When an application is launched the required code and data pages are unlikely to be read from contiguous locations on the storage device. More often than not part of the file is read, then other parts in the same file, parts of other required files and maybe other parts of the original binary. In terms of application performance and startup time this is undesirable because the jumping between distant locations on storage slows application startup time considerably. The cost of retrieving random IO compared to sequential IO can be significant.
Well, take a look at notepad:
There are parts of 30 binaries in the notepad address space. 30 files we needed to find on the disk!

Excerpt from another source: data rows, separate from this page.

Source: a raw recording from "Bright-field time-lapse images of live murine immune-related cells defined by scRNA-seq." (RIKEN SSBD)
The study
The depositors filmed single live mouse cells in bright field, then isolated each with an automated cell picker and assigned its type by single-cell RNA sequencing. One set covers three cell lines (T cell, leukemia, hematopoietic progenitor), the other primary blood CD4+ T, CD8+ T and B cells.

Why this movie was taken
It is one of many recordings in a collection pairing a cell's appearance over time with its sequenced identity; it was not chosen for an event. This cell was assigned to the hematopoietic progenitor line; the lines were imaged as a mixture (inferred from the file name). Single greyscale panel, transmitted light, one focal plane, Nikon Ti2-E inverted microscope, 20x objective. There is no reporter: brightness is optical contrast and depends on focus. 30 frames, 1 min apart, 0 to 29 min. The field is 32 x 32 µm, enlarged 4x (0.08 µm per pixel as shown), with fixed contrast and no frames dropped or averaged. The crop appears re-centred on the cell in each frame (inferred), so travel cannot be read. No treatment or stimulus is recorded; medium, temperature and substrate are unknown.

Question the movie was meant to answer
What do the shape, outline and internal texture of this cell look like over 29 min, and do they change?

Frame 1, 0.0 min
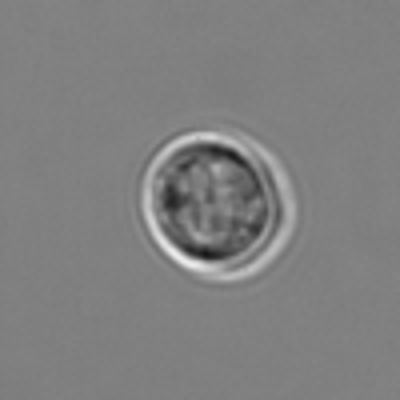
The cell is a mouse hematopoietic progenitor, a blood-forming cell that normally grows loosely attached or in suspension. Without strong adhesion to stretch it, such a cell is rounded by its cortex, a thin actin-myosin layer under the plasma membrane whose tension works against internal pressure. Where the cortex weakens or detaches, pressure can push the membrane out as a bleb; where actin polymerizes, it can push out a thin sheet. The recording asks how stable this outline and the interior are over half an hour without any recorded stimulus, in a cell later identified by sequencing.

At the start the cell is intact, rounded and granular, about 9 to 10 µm across, as a tensed cortex would hold it. A crescent about 1.5 µm deep seems to cap one flank, with an inner arc continuing the body's contour behind it. A broad bleb or a thin lamella could look like this, but so could two displaced pictures of the same cell averaged together. Other cells in this collection show such doubled, faint outlines in frames where the background grain also drops, as averaging would produce. The crescent is therefore not safe evidence of a protrusion. The mottled interior presumably combines nucleus, mitochondria and vesicles, but without a label no clear nuclear border can be assigned.

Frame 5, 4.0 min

Consider the (worst case) scenario where none, or very few of the binaries already reside in memory and none of them sit contiguously on disk. Lets say the disk has 10ms of seek latency...
30 x 10ms = 300ms of seek latency just to find the pages required to start the application because we are jumping all over the disk looking for the pieces required by the process.
Of course, the example is oversimplified - there may be pages already resident in memory which can soft faulted into the process address space; not all the process binaries in the diagram are needed for launch, and there are other optimizations at play. (Also, even with prefetch, the IO is not necessarily contiguous in terms of physical location, however, the IO is issued sequentially).
But the example gives you an idea of the problem application prefetch is intended to solve. Also keep in mind that notepad is a simple application... take a look at outlook.exe or internet explorer to see a real list of binaries in a process address space.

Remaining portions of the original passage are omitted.